We were seated outside with a view of the harbour beyond the Marco Polo Hotel’s parking lot, the same view shared by next-door neighbour Spasso. The weather was turning, and we were hungry for soup. The claypot soup of the day sounded like a treat, but when our waiter returned ten minutes later he told us it was a no-go; the soup had been sold out by 7.15pm. I guess we should’ve arrived at 6pm. The waiter also came back empty-handed with our second request of double-boiled soup. We decided we better hurry up and order something they did have before there was nothing left in the kitchen.
First to arrive was a bowl of pea shoot stir-fried in garlic ($85), and lots of it. This was not a main, or a starter, but rather a side dish; it was sweet, heavily salted and not particularly satisfying. We also ordered two bowls of rice; only one arrived, and the waiter blamed us for not putting in the right order. When we asked for more tea, the waiter looked deep and long into our teapot before deciding it was truly empty, then returned the refilled pot to the farthest end of the table where neither of us could reach. If you’re so passive-aggressive, you really shouldn’t be working as in the customer service industry.

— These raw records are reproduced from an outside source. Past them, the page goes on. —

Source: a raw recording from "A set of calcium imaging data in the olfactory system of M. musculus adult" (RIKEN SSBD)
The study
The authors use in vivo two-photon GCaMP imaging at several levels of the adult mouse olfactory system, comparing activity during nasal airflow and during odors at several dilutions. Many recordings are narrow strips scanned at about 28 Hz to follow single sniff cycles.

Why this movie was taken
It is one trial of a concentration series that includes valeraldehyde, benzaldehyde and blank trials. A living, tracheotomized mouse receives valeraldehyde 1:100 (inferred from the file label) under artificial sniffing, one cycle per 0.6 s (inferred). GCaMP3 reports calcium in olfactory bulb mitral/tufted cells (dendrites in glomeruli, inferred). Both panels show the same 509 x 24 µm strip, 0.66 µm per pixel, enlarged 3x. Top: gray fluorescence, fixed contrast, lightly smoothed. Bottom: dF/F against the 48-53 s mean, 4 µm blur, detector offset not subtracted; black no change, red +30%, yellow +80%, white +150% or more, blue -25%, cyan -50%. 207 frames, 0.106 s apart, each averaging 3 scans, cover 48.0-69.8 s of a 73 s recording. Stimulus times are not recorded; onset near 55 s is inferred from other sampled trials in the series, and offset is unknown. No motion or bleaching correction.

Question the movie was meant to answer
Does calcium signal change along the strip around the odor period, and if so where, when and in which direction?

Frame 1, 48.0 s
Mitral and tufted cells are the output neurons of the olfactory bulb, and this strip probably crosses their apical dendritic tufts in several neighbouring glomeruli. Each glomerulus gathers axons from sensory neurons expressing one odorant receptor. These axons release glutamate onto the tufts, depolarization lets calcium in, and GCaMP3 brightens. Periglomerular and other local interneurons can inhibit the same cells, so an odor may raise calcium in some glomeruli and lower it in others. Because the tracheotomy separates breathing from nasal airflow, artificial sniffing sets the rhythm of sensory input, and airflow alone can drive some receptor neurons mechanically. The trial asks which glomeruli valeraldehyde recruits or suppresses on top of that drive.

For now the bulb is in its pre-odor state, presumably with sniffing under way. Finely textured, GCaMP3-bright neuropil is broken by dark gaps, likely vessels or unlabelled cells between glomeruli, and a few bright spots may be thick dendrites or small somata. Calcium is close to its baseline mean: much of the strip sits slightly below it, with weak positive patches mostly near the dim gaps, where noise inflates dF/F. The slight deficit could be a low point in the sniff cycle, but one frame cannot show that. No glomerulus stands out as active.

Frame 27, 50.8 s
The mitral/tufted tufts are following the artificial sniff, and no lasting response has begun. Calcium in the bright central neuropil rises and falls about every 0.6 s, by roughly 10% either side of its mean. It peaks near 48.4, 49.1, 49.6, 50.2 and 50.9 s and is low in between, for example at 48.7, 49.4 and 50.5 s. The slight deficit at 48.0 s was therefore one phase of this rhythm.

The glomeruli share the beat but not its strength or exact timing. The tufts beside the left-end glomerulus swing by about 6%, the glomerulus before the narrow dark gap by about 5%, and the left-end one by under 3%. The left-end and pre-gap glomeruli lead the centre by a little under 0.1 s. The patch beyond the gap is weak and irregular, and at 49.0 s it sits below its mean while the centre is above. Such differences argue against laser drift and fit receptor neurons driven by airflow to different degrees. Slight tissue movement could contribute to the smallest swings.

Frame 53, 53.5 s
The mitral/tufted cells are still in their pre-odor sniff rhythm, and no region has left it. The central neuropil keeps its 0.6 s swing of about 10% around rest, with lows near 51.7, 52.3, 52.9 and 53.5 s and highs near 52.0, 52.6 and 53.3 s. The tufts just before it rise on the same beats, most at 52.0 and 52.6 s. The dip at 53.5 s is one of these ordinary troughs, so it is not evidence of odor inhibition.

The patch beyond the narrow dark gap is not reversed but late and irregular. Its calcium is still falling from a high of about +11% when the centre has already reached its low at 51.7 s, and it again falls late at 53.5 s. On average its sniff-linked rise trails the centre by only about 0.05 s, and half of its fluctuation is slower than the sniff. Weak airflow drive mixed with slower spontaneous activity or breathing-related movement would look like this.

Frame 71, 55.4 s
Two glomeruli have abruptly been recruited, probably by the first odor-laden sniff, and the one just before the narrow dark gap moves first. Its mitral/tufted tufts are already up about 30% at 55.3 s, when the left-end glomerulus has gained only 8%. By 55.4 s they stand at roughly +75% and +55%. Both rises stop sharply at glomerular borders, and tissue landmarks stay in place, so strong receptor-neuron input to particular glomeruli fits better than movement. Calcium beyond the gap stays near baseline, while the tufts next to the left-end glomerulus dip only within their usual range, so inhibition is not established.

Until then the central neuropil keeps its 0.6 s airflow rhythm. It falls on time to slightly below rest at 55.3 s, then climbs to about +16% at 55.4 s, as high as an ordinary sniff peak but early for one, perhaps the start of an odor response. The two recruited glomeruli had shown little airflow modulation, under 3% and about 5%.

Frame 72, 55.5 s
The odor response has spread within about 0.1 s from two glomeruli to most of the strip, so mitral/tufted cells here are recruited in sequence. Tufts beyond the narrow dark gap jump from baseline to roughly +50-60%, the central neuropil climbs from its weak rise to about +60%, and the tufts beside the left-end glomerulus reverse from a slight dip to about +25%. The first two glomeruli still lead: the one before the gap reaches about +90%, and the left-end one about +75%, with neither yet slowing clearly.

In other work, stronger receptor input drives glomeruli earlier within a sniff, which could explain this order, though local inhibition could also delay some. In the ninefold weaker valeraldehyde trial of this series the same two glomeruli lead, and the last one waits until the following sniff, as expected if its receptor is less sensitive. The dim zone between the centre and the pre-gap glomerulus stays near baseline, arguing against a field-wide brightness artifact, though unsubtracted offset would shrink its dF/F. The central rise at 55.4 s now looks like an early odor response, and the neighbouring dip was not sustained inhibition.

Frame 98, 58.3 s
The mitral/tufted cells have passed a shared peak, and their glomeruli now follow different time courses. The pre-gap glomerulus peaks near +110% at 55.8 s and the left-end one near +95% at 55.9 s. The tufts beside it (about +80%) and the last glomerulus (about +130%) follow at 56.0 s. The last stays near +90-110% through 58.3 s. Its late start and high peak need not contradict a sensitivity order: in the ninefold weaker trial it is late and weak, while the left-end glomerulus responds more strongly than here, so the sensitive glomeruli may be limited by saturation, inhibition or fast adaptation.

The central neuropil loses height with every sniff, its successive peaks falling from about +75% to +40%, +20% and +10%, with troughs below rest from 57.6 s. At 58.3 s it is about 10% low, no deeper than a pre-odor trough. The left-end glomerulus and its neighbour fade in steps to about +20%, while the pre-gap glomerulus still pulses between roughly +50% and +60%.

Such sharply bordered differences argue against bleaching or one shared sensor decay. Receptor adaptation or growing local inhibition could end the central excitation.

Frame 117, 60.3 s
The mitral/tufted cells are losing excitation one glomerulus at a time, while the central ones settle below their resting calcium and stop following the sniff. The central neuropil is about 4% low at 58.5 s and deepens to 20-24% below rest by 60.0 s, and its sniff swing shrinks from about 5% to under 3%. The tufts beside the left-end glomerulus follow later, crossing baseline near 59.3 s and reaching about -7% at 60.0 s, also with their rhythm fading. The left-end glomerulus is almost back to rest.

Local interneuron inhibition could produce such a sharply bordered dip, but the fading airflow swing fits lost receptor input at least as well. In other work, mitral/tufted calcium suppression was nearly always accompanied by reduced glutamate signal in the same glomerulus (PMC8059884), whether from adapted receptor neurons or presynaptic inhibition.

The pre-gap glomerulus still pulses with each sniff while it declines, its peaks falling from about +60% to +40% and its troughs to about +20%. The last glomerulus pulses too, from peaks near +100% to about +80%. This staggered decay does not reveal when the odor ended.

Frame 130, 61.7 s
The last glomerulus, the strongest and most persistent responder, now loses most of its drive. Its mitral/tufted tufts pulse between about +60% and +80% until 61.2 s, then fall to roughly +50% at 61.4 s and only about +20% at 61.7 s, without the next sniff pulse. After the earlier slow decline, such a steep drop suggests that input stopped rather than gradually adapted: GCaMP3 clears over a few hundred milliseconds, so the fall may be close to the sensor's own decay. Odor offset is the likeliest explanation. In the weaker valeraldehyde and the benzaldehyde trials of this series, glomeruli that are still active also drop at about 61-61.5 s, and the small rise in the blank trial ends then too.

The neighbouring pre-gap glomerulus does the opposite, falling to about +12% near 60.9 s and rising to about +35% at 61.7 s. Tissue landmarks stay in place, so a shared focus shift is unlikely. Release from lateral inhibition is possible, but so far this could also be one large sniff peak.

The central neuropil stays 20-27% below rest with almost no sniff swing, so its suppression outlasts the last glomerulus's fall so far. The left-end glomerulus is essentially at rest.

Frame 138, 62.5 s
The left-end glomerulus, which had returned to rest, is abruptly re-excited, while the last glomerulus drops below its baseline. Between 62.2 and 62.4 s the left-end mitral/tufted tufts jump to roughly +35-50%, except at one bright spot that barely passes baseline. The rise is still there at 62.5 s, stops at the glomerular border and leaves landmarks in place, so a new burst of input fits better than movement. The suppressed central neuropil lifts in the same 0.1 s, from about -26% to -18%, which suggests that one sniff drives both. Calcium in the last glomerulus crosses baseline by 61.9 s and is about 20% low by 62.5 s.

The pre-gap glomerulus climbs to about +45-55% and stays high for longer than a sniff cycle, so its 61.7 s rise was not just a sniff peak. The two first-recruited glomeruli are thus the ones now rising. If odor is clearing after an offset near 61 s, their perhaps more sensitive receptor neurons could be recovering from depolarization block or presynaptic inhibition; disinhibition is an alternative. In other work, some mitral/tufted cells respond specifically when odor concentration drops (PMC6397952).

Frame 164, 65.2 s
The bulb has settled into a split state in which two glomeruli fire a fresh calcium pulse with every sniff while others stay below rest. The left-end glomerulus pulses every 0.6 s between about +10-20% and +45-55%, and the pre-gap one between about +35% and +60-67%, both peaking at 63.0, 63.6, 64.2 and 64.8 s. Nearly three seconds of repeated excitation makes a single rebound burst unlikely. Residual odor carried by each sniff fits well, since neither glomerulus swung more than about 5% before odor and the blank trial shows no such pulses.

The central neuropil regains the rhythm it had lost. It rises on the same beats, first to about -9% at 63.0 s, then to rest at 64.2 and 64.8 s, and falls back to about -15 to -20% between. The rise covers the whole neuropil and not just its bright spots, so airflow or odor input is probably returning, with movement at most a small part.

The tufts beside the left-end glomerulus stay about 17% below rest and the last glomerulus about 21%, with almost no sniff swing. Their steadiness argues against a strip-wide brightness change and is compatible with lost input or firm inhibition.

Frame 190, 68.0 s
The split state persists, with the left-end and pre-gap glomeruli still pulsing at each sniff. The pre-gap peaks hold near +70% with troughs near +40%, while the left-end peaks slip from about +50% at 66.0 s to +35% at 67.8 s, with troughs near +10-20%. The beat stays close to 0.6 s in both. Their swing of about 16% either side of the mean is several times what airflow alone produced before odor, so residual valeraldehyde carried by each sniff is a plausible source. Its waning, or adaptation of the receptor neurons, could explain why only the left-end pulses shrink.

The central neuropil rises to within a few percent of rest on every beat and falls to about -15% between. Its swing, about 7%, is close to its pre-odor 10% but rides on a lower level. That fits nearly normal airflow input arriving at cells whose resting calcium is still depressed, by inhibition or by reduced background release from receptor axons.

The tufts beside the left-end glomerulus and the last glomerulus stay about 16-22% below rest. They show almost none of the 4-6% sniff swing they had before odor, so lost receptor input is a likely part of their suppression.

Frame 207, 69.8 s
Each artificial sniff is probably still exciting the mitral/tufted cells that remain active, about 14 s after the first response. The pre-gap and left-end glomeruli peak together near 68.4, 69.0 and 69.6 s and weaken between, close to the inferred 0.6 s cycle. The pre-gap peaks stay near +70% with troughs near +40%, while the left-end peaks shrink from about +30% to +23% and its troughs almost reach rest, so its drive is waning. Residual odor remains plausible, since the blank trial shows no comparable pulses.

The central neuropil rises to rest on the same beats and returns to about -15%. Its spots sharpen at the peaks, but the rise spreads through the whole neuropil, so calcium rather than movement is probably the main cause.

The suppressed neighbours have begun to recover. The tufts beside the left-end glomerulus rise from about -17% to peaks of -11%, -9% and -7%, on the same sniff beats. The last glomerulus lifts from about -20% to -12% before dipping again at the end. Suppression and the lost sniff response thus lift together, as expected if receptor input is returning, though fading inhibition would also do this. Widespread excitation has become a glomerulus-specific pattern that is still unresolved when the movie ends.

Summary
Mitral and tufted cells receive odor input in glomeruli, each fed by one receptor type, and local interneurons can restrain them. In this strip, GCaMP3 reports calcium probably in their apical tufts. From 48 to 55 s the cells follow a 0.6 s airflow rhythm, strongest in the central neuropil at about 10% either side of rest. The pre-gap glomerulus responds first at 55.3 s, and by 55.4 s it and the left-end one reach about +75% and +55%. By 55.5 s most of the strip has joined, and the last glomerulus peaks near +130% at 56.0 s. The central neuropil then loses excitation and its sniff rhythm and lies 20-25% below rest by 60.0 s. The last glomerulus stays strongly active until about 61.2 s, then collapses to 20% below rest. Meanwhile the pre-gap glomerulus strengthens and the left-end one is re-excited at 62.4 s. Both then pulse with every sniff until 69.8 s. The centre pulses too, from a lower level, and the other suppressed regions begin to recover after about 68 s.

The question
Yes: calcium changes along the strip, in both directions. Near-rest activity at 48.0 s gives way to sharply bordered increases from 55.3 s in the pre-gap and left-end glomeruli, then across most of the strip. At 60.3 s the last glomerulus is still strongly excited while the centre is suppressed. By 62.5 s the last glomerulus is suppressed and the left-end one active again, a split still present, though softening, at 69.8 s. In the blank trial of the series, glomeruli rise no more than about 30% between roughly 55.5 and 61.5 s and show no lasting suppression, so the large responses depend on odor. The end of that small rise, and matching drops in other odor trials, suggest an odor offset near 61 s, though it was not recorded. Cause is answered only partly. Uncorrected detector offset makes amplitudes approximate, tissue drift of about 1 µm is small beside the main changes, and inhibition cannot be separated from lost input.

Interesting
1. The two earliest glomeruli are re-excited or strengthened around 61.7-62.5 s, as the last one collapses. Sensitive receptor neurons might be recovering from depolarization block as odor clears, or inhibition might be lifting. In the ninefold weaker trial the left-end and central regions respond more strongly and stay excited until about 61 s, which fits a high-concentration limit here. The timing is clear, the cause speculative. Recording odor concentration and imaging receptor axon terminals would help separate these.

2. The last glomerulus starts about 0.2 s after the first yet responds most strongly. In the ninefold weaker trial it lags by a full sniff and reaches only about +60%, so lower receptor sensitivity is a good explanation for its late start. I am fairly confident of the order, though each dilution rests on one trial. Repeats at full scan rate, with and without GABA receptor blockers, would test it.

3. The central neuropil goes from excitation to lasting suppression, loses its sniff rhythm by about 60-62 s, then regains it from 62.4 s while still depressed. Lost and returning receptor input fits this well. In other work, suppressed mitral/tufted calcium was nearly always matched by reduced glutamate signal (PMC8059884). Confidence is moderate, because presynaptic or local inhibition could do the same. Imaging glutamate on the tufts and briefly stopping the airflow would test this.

The dining room got more and more crowded as our meal went on, while the staff thinned out in converse proportion. Another half-hour went by before a plate of roast goose ($75) arrived. Mostly fat, with very little meat, it came marinated in the same soy-sweet sauce they use at every other Maxim outlet – and Chui Chow Garden do it better. We were thankful for the cod-fish steamer with crispy ginger and boy choy ($98) though, the meal’s only saving grace. The plump fish was a great match with the spicy deep-fried ginger strips.
Unfortunately, this was too little too late. If a restaurant can’t serve 220 people adequately, it shouldn’t open to 220. Perhaps a new line manager would help to make sure tables don’t wait 30 minutes between courses, and train the wait staff to not blame the customer for their mistakes – especially if they ask for the moon and you give them sun.
Shop 401, 4/F 5 Canton Rd, Ocean Terminal, Tsim Sha Tsui, 2992 0232. Meal for two: around $370.